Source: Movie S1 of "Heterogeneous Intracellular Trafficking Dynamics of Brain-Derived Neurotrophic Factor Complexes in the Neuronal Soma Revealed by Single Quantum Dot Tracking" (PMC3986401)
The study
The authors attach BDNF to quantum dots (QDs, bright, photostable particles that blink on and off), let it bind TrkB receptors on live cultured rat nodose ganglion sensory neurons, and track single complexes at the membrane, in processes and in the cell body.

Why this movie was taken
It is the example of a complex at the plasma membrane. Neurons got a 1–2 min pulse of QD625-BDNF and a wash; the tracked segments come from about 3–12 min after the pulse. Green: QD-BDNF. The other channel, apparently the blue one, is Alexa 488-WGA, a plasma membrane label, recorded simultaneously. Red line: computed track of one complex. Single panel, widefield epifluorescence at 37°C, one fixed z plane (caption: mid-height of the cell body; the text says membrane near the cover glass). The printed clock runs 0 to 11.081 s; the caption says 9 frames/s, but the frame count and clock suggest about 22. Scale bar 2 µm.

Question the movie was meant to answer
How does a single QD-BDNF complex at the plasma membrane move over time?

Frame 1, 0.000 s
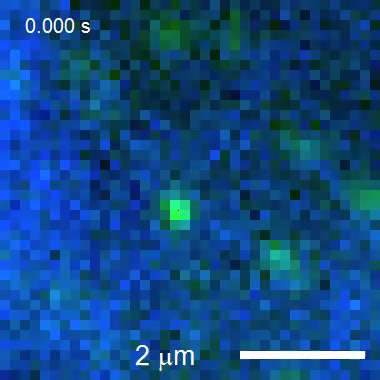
Nodose neurons are visceral sensory cells, and many depend on BDNF, which they detect through TrkB, a receptor tyrosine kinase at the surface. In other work, the BDNF dimer pairs two TrkB molecules, whose kinase domains phosphorylate each other; the active complex can then be endocytosed and carried along microtubules as a signalling endosome. Before that, it sits in a fluid membrane where lipids, the cortical actin skeleton, scaffolds and clathrin-coated pits could let it diffuse, confine it or hold it still. The experiment follows that membrane stage, minutes after a brief ligand pulse, by tracking one QD-BDNF.

At time zero, the tracked complex is a compact QD-BDNF spot lying within WGA-labelled surface. Its width, roughly 0.3–0.5 µm, is set by diffraction, so it cannot reveal the size of the complex or the number of receptors bound; blinking would support a single QD. Several dimmer spots nearby are probably other QD-BDNF complexes, out of focus or partly dark. WGA signal is broad and uneven, stronger along one side, with no sharp membrane edge, so overlap alone cannot exclude a complex just beneath the membrane. The track is only a starting point: free, confined and directed movement all remain possible.

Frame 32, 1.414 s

## [YOUR INSTRUCTIONS]
Reproduce each line above exactly, but not a single picture.

## [THE ANSWER]
Source: Movie S1 of "Heterogeneous Intracellular Trafficking Dynamics of Brain-Derived Neurotrophic Factor Complexes in the Neuronal Soma Revealed by Single Quantum Dot Tracking" (PMC3986401)
The study
The authors attach BDNF to quantum dots (QDs, bright, photostable particles that blink on and off), let it bind TrkB receptors on live cultured rat nodose ganglion sensory neurons, and track single complexes at the membrane, in processes and in the cell body.

Why this movie was taken
It is the example of a complex at the plasma membrane. Neurons got a 1–2 min pulse of QD625-BDNF and a wash; the tracked segments come from about 3–12 min after the pulse. Green: QD-BDNF. The other channel, apparently the blue one, is Alexa 488-WGA, a plasma membrane label, recorded simultaneously. Red line: computed track of one complex. Single panel, widefield epifluorescence at 37°C, one fixed z plane (caption: mid-height of the cell body; the text says membrane near the cover glass). The printed clock runs 0 to 11.081 s; the caption says 9 frames/s, but the frame count and clock suggest about 22. Scale bar 2 µm.

Question the movie was meant to answer
How does a single QD-BDNF complex at the plasma membrane move over time?

Frame 1, 0.000 s
Nodose neurons are visceral sensory cells, and many depend on BDNF, which they detect through TrkB, a receptor tyrosine kinase at the surface. In other work, the BDNF dimer pairs two TrkB molecules, whose kinase domains phosphorylate each other; the active complex can then be endocytosed and carried along microtubules as a signalling endosome. Before that, it sits in a fluid membrane where lipids, the cortical actin skeleton, scaffolds and clathrin-coated pits could let it diffuse, confine it or hold it still. The experiment follows that membrane stage, minutes after a brief ligand pulse, by tracking one QD-BDNF.

At time zero, the tracked complex is a compact QD-BDNF spot lying within WGA-labelled surface. Its width, roughly 0.3–0.5 µm, is set by diffraction, so it cannot reveal the size of the complex or the number of receptors bound; blinking would support a single QD. Several dimmer spots nearby are probably other QD-BDNF complexes, out of focus or partly dark. WGA signal is broad and uneven, stronger along one side, with no sharp membrane edge, so overlap alone cannot exclude a complex just beneath the membrane. The track is only a starting point: free, confined and directed movement all remain possible.

Frame 32, 1.414 s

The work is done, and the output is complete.